Или вот пример навязывания несколько иного рода, менее массовый, но от этого не менее печальный. Человек мечтает приобрести хоть какое-нибудь – пускай даже самое плохонькое – издание сочинений своего любимого автора. Автор этот писал в стародавние времена, когда люди еще слыхом не слыхивали, что главное в жизни – это иметь яркую индивидуальность и всеми способами ее выказывать. Иное дело – его почитатель. Он имеет счастье жить в эпоху, когда эта простая и мудрая мысль уже успела завладеть лучшими умами, хотя сам – вероятно оттого, что слишком «зациклился» на старой словесности, – так и не сумел эту мысль усвоить. Но вот, после многих лет напрасных поисков он обнаруживает в магазине вожделенную книгу, совсем еще новенькую, только что из типографии.

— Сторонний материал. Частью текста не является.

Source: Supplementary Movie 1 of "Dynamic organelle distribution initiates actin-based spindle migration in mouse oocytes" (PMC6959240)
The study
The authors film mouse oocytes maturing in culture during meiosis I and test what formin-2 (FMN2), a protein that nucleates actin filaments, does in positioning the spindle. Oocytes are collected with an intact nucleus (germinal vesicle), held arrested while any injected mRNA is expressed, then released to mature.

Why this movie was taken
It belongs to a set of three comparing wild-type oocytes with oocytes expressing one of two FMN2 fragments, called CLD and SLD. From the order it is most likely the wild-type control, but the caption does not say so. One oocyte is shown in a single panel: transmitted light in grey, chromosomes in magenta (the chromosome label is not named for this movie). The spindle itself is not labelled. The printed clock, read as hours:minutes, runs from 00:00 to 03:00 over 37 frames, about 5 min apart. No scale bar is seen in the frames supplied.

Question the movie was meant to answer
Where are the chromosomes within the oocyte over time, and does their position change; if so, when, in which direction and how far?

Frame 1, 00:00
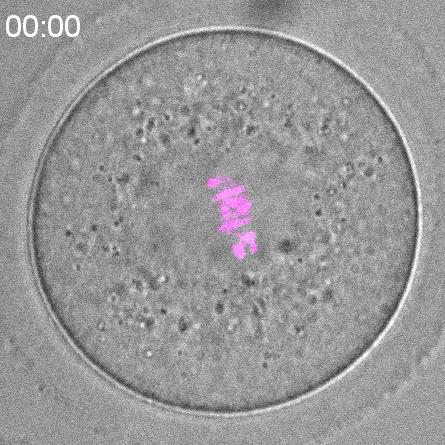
A mouse oocyte in meiosis I must divide very unequally, keeping nearly all its cytoplasm while discarding half of its homologous chromosomes into a small polar body. The spindle, a microtubule machine built without centrioles, usually assembles near the centre of the cell, so it has to reach the cortex before anaphase. Earlier work showed that this migration needs actin filaments nucleated by FMN2, with myosin activity and cytoplasmic flow also proposed to contribute. This movie probably supplies the wild-type course against which the FMN2 fragments are compared; only chromosomes are labelled, so they stand in for the spindle.

The oocyte has already lost its germinal vesicle, and its condensed chromosomes form a broad plate, probably late prometaphase or metaphase I. Several bodies lie elongated across the plate, as expected of bivalents pulled toward opposite poles, though one group sits slightly apart at one end. The plate's middle lies within a few percent of a cell diameter from the centre. Around it, a granule-poor zone stretches farther to either side of the plate than along it, probably the space from which the unlabelled spindle excludes organelles. The inferred spindle axis therefore runs across the plate. The cortex is smoothly round, with no polar body in view, so migration has barely begun, if at all.

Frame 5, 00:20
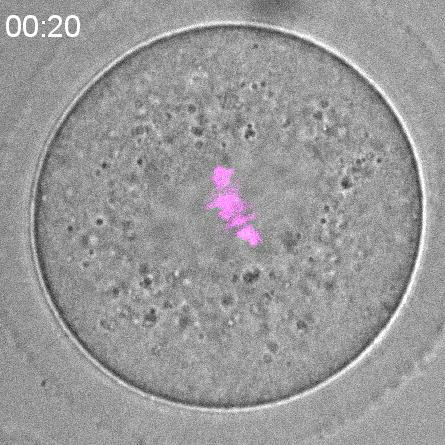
The bivalents keep adjusting within a plate that stays near the cell centre, with no clear migration yet. At one end of the plate, two chromosome bodies that were splayed apart at the start close into a single compact mass by 00:10 and remain so to 00:20, while the plate's length hardly changes. Kinetochore microtubules and chromosome-arm motors are probably still balancing the bivalents, several of which remain stretched across the plate. A bivalent turning relative to the focal plane could produce a similar change. The plate also tilts by roughly 10° by 00:10 and stays close to that angle, as far as its uneven ends allow this to be judged.

Most of the chromosomes' displacement is shared with the whole oocyte. Relative to the cell outline, the plate ends only 1–2% of a diameter from where it began, after a short excursion at 00:10, and shows no steady direction. Spindles in other mouse oocytes migrate straight along their long axis to the closest cortex (PMC8077531), so this looks more like jitter than the start of transport. The granules shuffle locally without a common stream, so FMN2-dependent actin may be active here, but any net push is too weak or too balanced to show. No homologues have separated.

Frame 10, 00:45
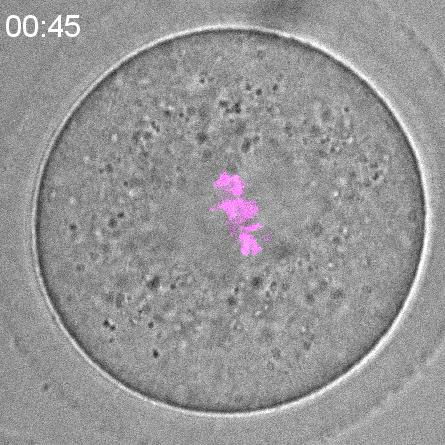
The spindle is holding its place near the middle of the oocyte while individual bivalents keep moving within the plate. Measured against the cell outline, the plate's centre ends about 1% of a cell diameter from where it was at 00:20, after a brief step and return around 00:35, no more than frame-to-frame jitter, so migration still has not started. The plate turns by about 10° by 00:30, undoing its earlier tilt, and then holds that angle. This may be a slight spindle rotation or different bivalents coming into focus.

At one end, bivalents stand apart at 00:25, merge at 00:30, separate again by 00:40 and lie closer at 00:45. This reversibility shows that kinetochore attachments are probably still being adjusted, though bivalents tilting through the focal plane could contribute. None splits lastingly into homologues, so anaphase has not begun.

Granules rearrange without a clear common stream, and the granule-poor zone persists on both sides of the plate. Any actin-driven forces on the spindle are therefore probably still near balance.

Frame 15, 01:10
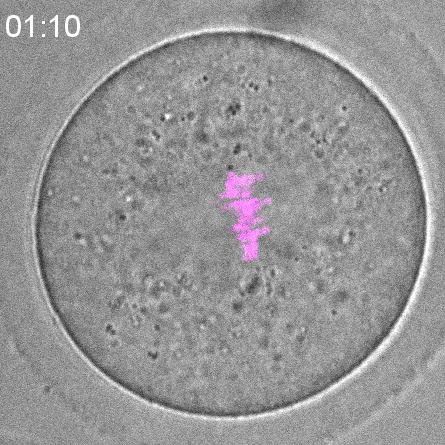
The spindle may be taking its first small step along its own axis. Relative to the cell outline, the plate moves by nearly 2% of a cell diameter between 00:45 and 01:00 along the inferred spindle axis, then holds there to 01:10, about 5% off centre. In every frame from 00:50 the plate lies farther along this axis than at any time in the preceding half hour. The step is only about twice the frame-to-frame jitter, but it has not been reversed. A slight excess of actin-based force on one side could do this, though granules elsewhere show no common stream.

The bivalents change arrangement at the same time. The plate goes from a few separate clumps at 00:45 to a more continuous row by 01:10, with several bivalents lying as roughly parallel bars across it. Kinetochore microtubules are probably pulling homologues toward opposite poles while chiasmata hold them together. The plate is no wider along the spindle axis for most of this time, however, so a general rise in tension is not shown. At one plate end, a bivalent looks forked at 01:05 but is compact again at 01:10, so this is not anaphase.

The plate turns by roughly 10°, nearly all of it between 01:05 and 01:10 as one end swings. That is no larger than earlier swings, so rotation of the whole spindle is not established.

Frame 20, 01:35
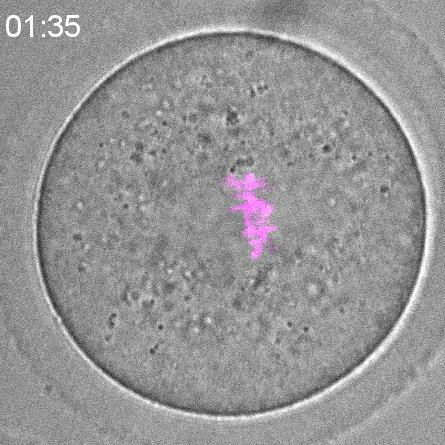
The spindle is still near the middle of the oocyte but is beginning to drift along its own axis. Relative to the cell outline, the plate stays at about 5% of a diameter off centre until 01:25, then shifts by 01:35 to about 6.5%, nearly 2% beyond where it was at 01:10. This is the same direction as the last small shift. The step is close to the earlier jitter, so only continued movement would show transport. Granules still show no clear common stream, so FMN2-dependent force may be only weakly unbalanced.

Bivalents keep making short excursions: a cluster at one plate end partly separates at 01:15 and rejoins, and one bar-shaped chromosome body projects toward the leading pole at 01:30 but is largely back by 01:35. The plate as a whole becomes slightly broader along the spindle axis, by about a tenth, without growing longer. Bivalents stretched between the poles, or several displaced unevenly from the equator, could explain this, as could tilting through focus. Homologues have not separated.

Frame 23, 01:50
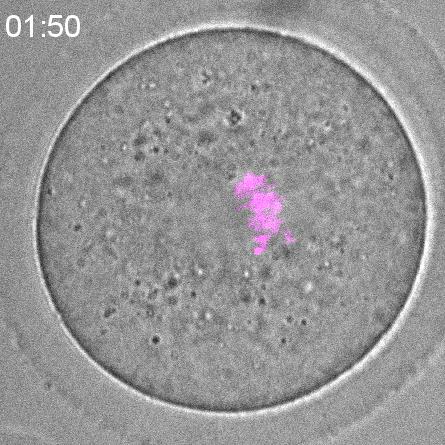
The spindle has probably begun to drift slowly along its own axis. Relative to the cell outline, the plate's middle moves another 2% or so of a cell diameter, to about 8% off centre. The advance is uneven, but this is the third interval with a net shift the same way, so jitter alone now looks less likely. Assuming an oocyte about 80 µm wide, that is roughly 0.1 µm per minute. Prominent granules away from the spindle do not share the displacement, which argues against a bulk shift of the cytoplasm. A small excess of actin-based pushing or pulling could produce this, though no actin is labelled.

The bivalents are still not neatly aligned: several bars merge into thicker clumps, and by 01:50 a small chromosome body lies apart from one plate end, toward the nearer cortex. It may be a bivalent pulled poleward or one tilting into focus. Most chromosomes remain in one plate, so this is not anaphase.

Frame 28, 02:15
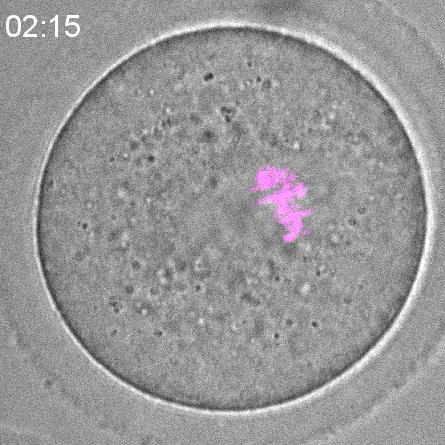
The spindle is now clearly migrating along its inferred long axis toward the nearer cortex, so the earlier drift was probably the start of sustained transport. Relative to the cell outline, the plate goes from about 8% to 14% of a diameter off centre. Most of that advance comes after 02:00, and about half of it between 02:00 and 02:05, with no return. Assuming an 80 µm oocyte, the average is about 0.2 µm per minute, roughly twice the previous pace. The force imbalance has probably grown, whether through FMN2-dependent actin pushing behind the spindle or pulling at its leading pole; unlabelled actin leaves both open.

Granules far from the plate do not follow it, so the spindle is moving through the cytoplasm rather than with it. The granule-poor zone is shifting with the plate: granules thin out between the plate and the cortex ahead and begin to enter the space behind. Just ahead of the plate, granules move slowly back toward it, probably passing around the advancing spindle. This supports the zone being the body of the spindle.

Meanwhile, the stray chromosome body rejoins the plate by 02:05, and another stands out on the leading side at 02:10 and still bulges from the plate at 02:15. Bivalents are thus probably still adjusting during transport, though focus changes could contribute, and homologues remain together.

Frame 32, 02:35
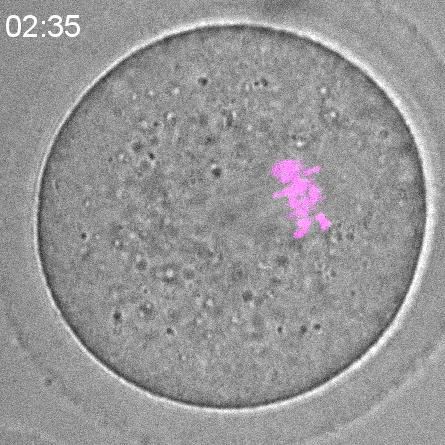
The spindle keeps migrating toward the same side of the cortex at close to its earlier pace. Relative to the cell outline, the plate's middle goes from about 14% to 19% of a diameter off centre, advancing in small steps without a lasting return. With the assumed 80 µm oocyte, that is again nearly 0.2 µm per minute, so the net force is probably being sustained rather than growing. The plate remains roughly a third of a diameter from the cortex ahead, so transport is unfinished.

Distant granules still do not share this displacement, but those close behind the spindle now creep after it at about a third of its speed. Granules keep filling the former clear zone there. They may be drawn into the space the spindle leaves, or carried by local actin or flow; neither is labelled.

Chromosome alignment remains imperfect during transport. On the leading side, near one plate end, a small body projects at 02:25, stands apart at 02:30 and is still displaced at 02:35, when a bar at the other end also projects toward the leading pole. These may be bivalents with unbalanced kinetochore pulling, or ones partly out of focus. No matching set of chromosomes moves to the opposite pole, so this is not anaphase.

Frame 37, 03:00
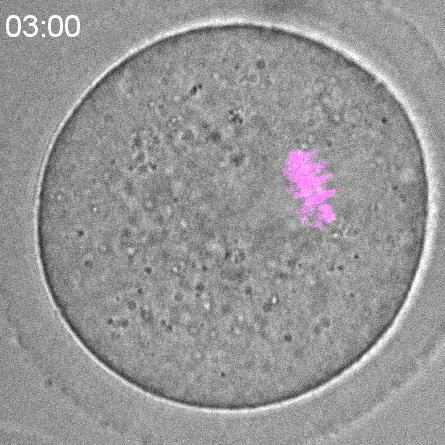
The spindle keeps moving toward the nearer cortex, but more slowly. Relative to the cell outline, the plate's middle goes from about 19% to 22% of a diameter off centre, mostly along its inferred long axis, or about 0.1 µm per minute for the assumed 80 µm oocyte. The net force may be weakening or meeting more resistance, though a pause in a stepwise movement would look the same over so short a time. Granules close behind the spindle go on following it while distant ones stay put, and the former central clear zone is now about as granular as the cytoplasm around it.

The displaced leading-side body touches the plate again by about 02:45 but still projects from its end. By 02:55 the bivalents lie as nearly parallel bars along the spindle axis, the most orderly arrangement so far, probably reflecting more balanced kinetochore pulling, although by 03:00 part of the row has merged again. The plate is now about a fifth broader along the spindle axis than in the first hour and slightly shorter, which stretched bivalents could explain. Homologues remain together, and the cortex shows no polar body bulge.

The movie thus ends mid-migration: the chromosomes crept only slightly for roughly 100 minutes, then moved steadily one way, with nearly 30% of a diameter left to the cortex.

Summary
A mouse oocyte moves its meiosis I spindle off centre so that it can later discard a small polar body. In other studies this movement needs actin filaments nucleated by FMN2. Here only the chromosomes report the spindle's position.

From 00:00 the nucleus is already gone and the bivalents form a plate near the centre. A granule-poor zone on both sides suggests that the spindle axis runs across the plate. Until 00:45 the plate turns back and forth by about 10° and jitters without net transport. It takes a small step along the spindle axis by 01:00, pauses until about 01:25, then drifts slowly. Migration is clear by 02:15, at roughly 0.2 µm per minute assuming an 80 µm oocyte, then slows after 02:35. The granule-poor zone moves with the plate, and granules fill the space behind. Bivalents repeatedly leave and rejoin the plate, which becomes about a fifth broader along the spindle axis, and lie most orderly around 02:55. A growing force imbalance on the spindle probably drives the movement, but the movie cannot separate pushing from behind and pulling from ahead. By 03:00 homologues have not separated and no polar body has formed.

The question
The chromosomes do change position. Relative to the oocyte outline, the plate's middle is about 3% of a diameter off centre at 00:00 and 00:45, 5% at 01:10, 6.5% at 01:35, 8% at 01:50, 14% at 02:15, 19% at 02:35 and 22% at 03:00. Slow drift began between roughly 00:45 and 01:30, and faster transport between about 01:45 and 02:05. The plate moved toward the nearer cortex, almost perpendicular to its own length and so along the inferred spindle axis. Nearly 30% of a diameter remained ahead.

The movie answers timing, direction and distance clearly within the image plane. It answers only partly overall: arrival is not shown, depth is unknown, and one oocyte, probably wild type, cannot establish FMN2's role. In the paper's next two movies, filmed over the same printed three hours, the plate stays within about 4% of centre in Movie 2 but goes from 3% to 20% in Movie 3, so this oocyte behaves like the latter.

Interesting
The spindle's final direction matches its small initial offset. Other work attributes the first imbalance of pole forces to a slightly off-centre spindle and an initial push, and describes straight migration along the long axis to the closest cortex (PMC8077531). This movie fits that, but confidence is low, because the offset is close to jitter and the oocyte in Movie 2 has a similar offset without migrating. Comparing initial offset with direction in many oocytes, or displacing spindles with a microneedle, would test it.

Migration proceeds while bivalents still make reversible excursions, some on the leading side. Transport may therefore not require completed alignment. I am fairly confident of the excursions but less so of their cause, since tilting through focus could mimic them. Three-dimensional imaging of kinetochores and microtubules would distinguish these.

Granules refill the former central clear zone while the cytoplasm ahead of the spindle clears, and granules close behind follow the spindle at roughly a third to a half of its speed. Distant granules do not follow, and granule content to the sides and at the opposite side of the cell changes little, so a focus shift alone is unlikely. Confidence is good for the refilling, moderate for the following motion and low for its mechanism, which could be passive refilling, local actin or flow. Tracking labelled vesicles and actin, with and without FMN2, would test it.

Стоит дорого? Делать нечего, придется раскошелиться, второй такой случай может подвернуться не скоро. Но вот беда: роскошное издание обильно снабжено самыми что ни на есть новомодными иллюстрациями, рассчитанными на вполне специфический круг ценителей. До этого узкого, бесспорно элитарного круга скромный любитель старинной словесности, конечно, не дорос; какой именно тут стиль, ему невдомек, но он готов за глаза уважать и даже хвалить и этот неведомый стиль, и эти стильные иллюстрации. Однако только за глаза! Ибо он чувствует, что ему довольно и одного взгляда на те откровенности, которые вольный художник щедро «выплеснул» на свободные от текста места, а кое-где и на сам текст, чтобы испытать нечто близкое к чувству тошноты.

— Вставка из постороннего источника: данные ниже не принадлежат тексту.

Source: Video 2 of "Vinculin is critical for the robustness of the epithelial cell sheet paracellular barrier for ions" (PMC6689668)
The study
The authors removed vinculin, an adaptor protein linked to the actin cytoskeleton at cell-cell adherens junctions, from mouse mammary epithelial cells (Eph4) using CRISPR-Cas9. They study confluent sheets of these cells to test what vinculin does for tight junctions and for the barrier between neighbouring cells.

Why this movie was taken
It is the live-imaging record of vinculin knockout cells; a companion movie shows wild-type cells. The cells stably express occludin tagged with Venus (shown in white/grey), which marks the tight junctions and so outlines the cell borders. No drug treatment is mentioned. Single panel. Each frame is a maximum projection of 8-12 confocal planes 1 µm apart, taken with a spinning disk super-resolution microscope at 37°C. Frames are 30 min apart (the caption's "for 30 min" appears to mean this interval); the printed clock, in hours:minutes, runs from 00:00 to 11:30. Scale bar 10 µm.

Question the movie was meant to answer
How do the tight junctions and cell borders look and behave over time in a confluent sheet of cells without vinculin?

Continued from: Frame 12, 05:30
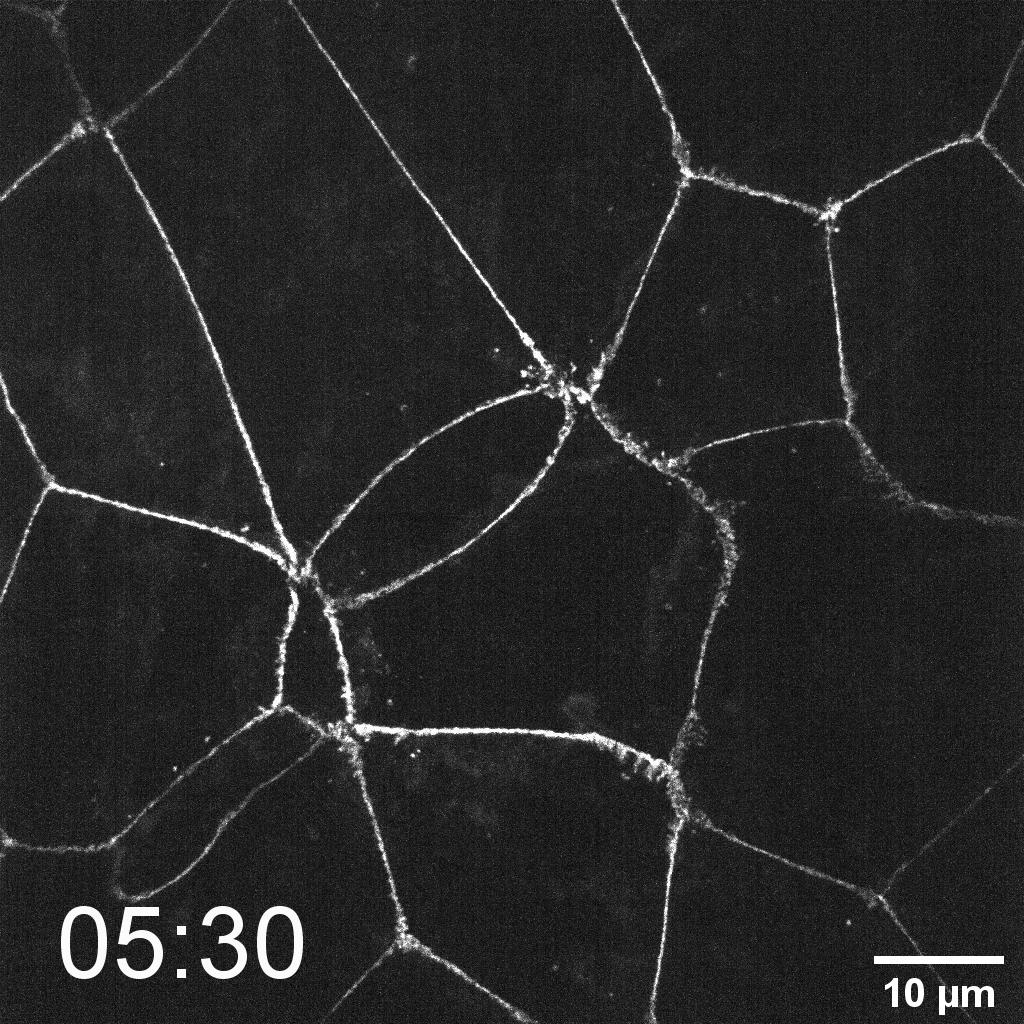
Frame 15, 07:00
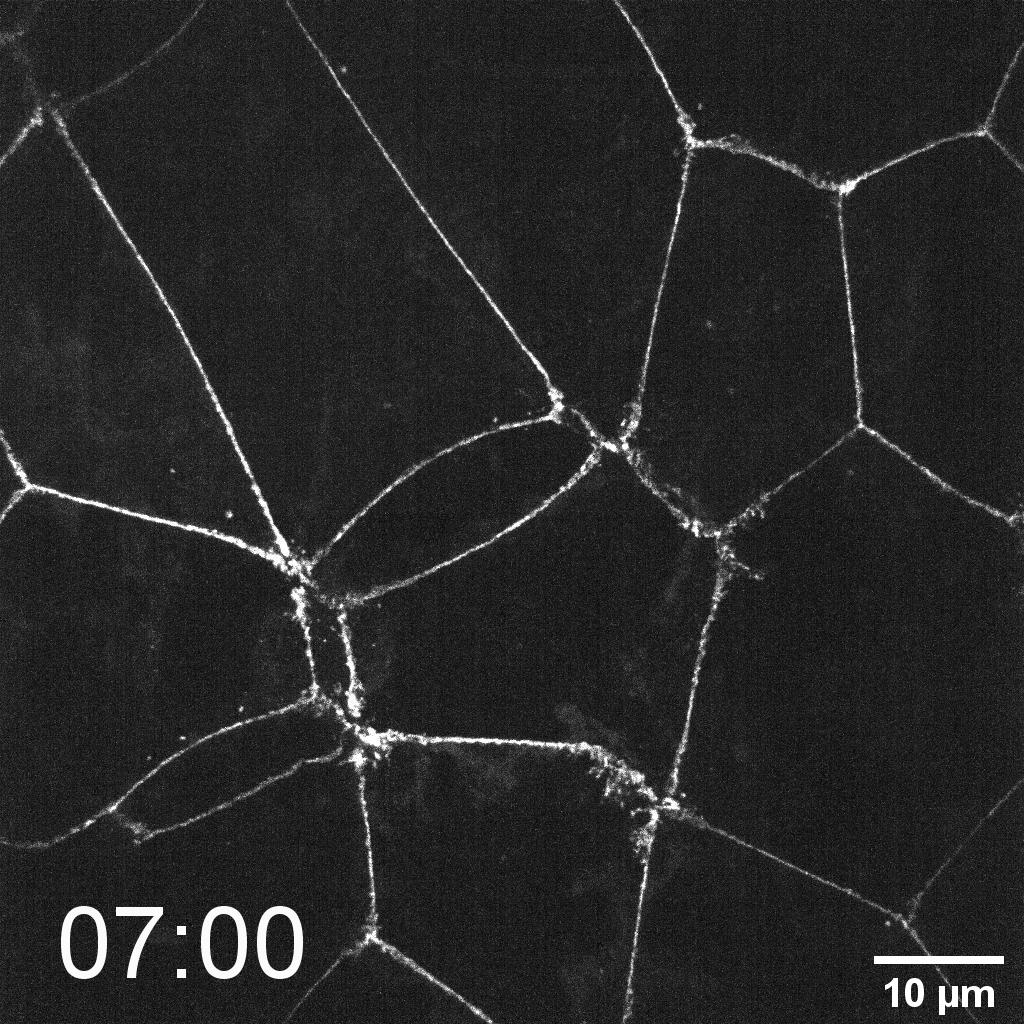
The sheet has pulled one border almost out of existence: the pulsing short border at the central cell's lower far corner had collapsed by 06:30, leaving four cells meeting at nearly one point. Actomyosin shortening probably drove this and could precede neighbour exchange, but no new border is visible. Beside it, the occludin comb has become a dense mesh, and a tuft has appeared on the border below, so membrane and strands probably pile up where border is lost.

The small cell has begun a marked apical shrinkage, from about 45 to 25 µm², as its base narrowed from about 5.5 to 3.5 µm. A faint ring of occludin about 11 µm across, well outside its bright border, suggests a wider cell body beneath the neighbours, so the apex may be constricting over a body that stays in place. Occludin is beaded and broken at its corner beside the central cell. My suggestion of mending there looks premature; leakage remains untested.

The central cell's upper far corner slid onto the old kink. The far side is now straight, with spikes persisting at the corner, as the neighbour above again gained roughly a quarter in apical area and its arched border straightened. The lens cell's crowded end reopened to about 5 µm and its scattered occludin points largely cleared, so that disruption was transient.

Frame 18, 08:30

Что ему делать? Если бы такая же книга, только в другом, менее художественном, издании была им как-нибудь выужена из грязной канавы, он снес бы ее реставратору, после чего та стала бы как новенькая и прекрасно бы ему служила! Но как быть с этой книгой? Купить ее и вырвать иллюстрации – значит безнадежно ее испортить; купить и оставить как есть – значит держать у себя дома вместе с высоко ценимым автором еще и прилипшего к нему наглого детину, который начинает истошно вопить всякий раз, как хозяин книги обращается к ее нежно любимым текстам!
Оставим нашего книголюба размышлять у полки в магазине – ему трудно что-то посоветовать, – а сами спросим себя: так ли уж редко оказываемся мы в сходном положении? Конечно, современный читатель давно не испытывает точно таких трудностей. В случае особой необходимости он, как правило, воспроизводит для себя на ксероксе экземпляр подходящего ему издания, так что в определенном смысле вышеописанная ситуация уже устарела. Но устарела только внешне, так сказать по техническим обстоятельствам. Вот если бы напористые мэтры и те, кто мостит им дороги, вдруг устыдились своей бесцеремонности и вспомнили, что зритель, какой бы он ни был, все же достоин того, чтобы с ним считались, тогда можно было бы с чувством облегчения сказать, что описанный случай для нашего времени не показателен. А пока он очень даже показателен, и никакой прогресс множительной техники в этом отношении ничего сам по себе не изменит.